BEGIN
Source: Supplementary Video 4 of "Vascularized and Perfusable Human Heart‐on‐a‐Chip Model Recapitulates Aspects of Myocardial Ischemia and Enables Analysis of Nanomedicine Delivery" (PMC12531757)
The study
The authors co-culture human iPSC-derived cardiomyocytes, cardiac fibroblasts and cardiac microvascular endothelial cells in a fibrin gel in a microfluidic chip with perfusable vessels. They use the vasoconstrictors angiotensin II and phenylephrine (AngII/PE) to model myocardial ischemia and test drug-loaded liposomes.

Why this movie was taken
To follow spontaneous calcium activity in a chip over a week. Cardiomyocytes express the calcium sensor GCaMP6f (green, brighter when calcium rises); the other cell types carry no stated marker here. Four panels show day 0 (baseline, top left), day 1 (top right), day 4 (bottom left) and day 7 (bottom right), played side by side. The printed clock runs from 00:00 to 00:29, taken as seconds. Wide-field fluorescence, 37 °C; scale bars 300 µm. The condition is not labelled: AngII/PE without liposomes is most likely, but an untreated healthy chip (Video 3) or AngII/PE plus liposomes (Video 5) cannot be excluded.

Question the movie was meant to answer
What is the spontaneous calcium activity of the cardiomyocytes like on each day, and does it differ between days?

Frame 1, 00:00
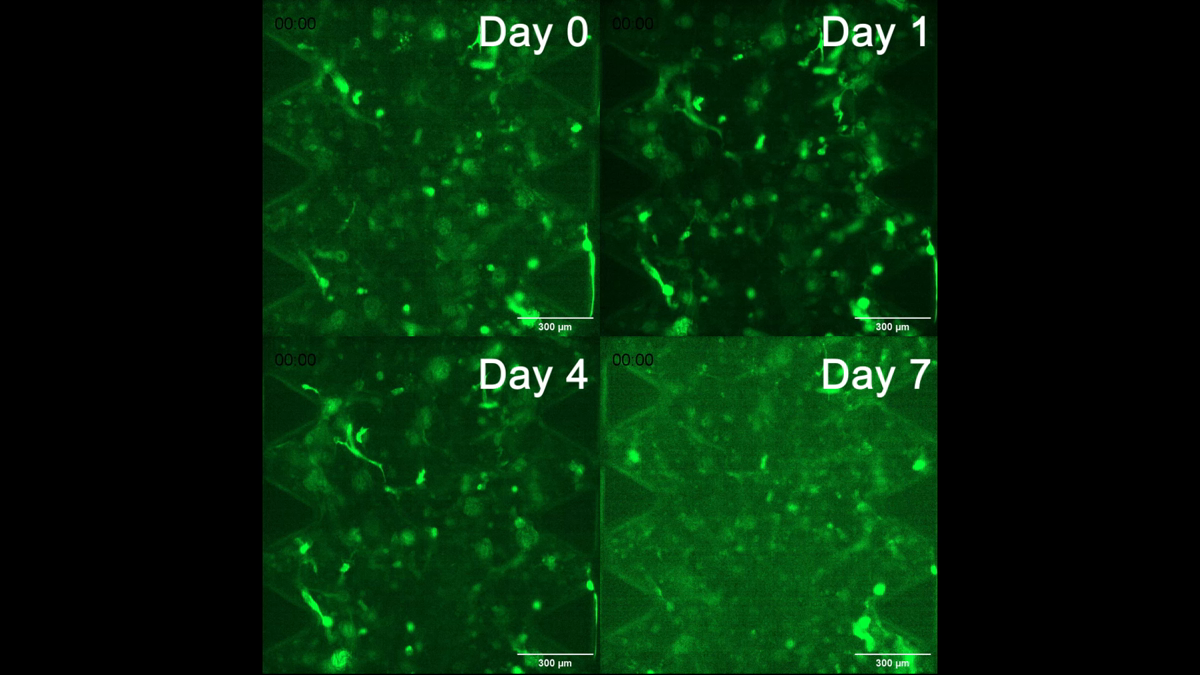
The tissue is a small human heart model in which iPSC-derived cardiomyocytes sit in fibrin with cardiac fibroblasts and microvascular endothelial cells, held between the chip's posts, the dark wedges along both sides. In a cardiomyocyte, each spontaneous action potential opens L-type calcium channels, and the entering calcium releases more from the sarcoplasmic reticulum through ryanodine receptors. SERCA and the sodium-calcium exchanger then clear it. GCaMP6f should brighten and fade with each cycle, and cells joined by gap junctions can fire together. If this chip received AngII/PE, Gq-coupled receptors on vessel-supporting cells and on the cardiomyocytes themselves could disturb this rhythm, but the condition is unlabelled.

At this instant the GCaMP6f-expressing cells are scattered as rounded bodies, larger dim cells or clusters, and a few elongated cells, rather than aligned as continuous muscle. The same forked cell and the long cell near the lower left post recur on days 1 and 4, so the same region was followed. By day 7 fewer cells stand out and the forked cell is no longer distinct, which could mean cell loss, weaker reporter signal or a focus change; the raised haze may be display scaling. One frame cannot separate high calcium from high sensor expression, so beating remains untested.

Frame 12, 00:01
END
> Action item: The listing above needs to be output again exactly. Don't include the pictures.

> Result:
Source: Supplementary Video 4 of "Vascularized and Perfusable Human Heart‐on‐a‐Chip Model Recapitulates Aspects of Myocardial Ischemia and Enables Analysis of Nanomedicine Delivery" (PMC12531757)
The study
The authors co-culture human iPSC-derived cardiomyocytes, cardiac fibroblasts and cardiac microvascular endothelial cells in a fibrin gel in a microfluidic chip with perfusable vessels. They use the vasoconstrictors angiotensin II and phenylephrine (AngII/PE) to model myocardial ischemia and test drug-loaded liposomes.

Why this movie was taken
To follow spontaneous calcium activity in a chip over a week. Cardiomyocytes express the calcium sensor GCaMP6f (green, brighter when calcium rises); the other cell types carry no stated marker here. Four panels show day 0 (baseline, top left), day 1 (top right), day 4 (bottom left) and day 7 (bottom right), played side by side. The printed clock runs from 00:00 to 00:29, taken as seconds. Wide-field fluorescence, 37 °C; scale bars 300 µm. The condition is not labelled: AngII/PE without liposomes is most likely, but an untreated healthy chip (Video 3) or AngII/PE plus liposomes (Video 5) cannot be excluded.

Question the movie was meant to answer
What is the spontaneous calcium activity of the cardiomyocytes like on each day, and does it differ between days?

Frame 1, 00:00
The tissue is a small human heart model in which iPSC-derived cardiomyocytes sit in fibrin with cardiac fibroblasts and microvascular endothelial cells, held between the chip's posts, the dark wedges along both sides. In a cardiomyocyte, each spontaneous action potential opens L-type calcium channels, and the entering calcium releases more from the sarcoplasmic reticulum through ryanodine receptors. SERCA and the sodium-calcium exchanger then clear it. GCaMP6f should brighten and fade with each cycle, and cells joined by gap junctions can fire together. If this chip received AngII/PE, Gq-coupled receptors on vessel-supporting cells and on the cardiomyocytes themselves could disturb this rhythm, but the condition is unlabelled.

At this instant the GCaMP6f-expressing cells are scattered as rounded bodies, larger dim cells or clusters, and a few elongated cells, rather than aligned as continuous muscle. The same forked cell and the long cell near the lower left post recur on days 1 and 4, so the same region was followed. By day 7 fewer cells stand out and the forked cell is no longer distinct, which could mean cell loss, weaker reporter signal or a focus change; the raised haze may be display scaling. One frame cannot separate high calcium from high sensor expression, so beating remains untested.

Frame 12, 00:01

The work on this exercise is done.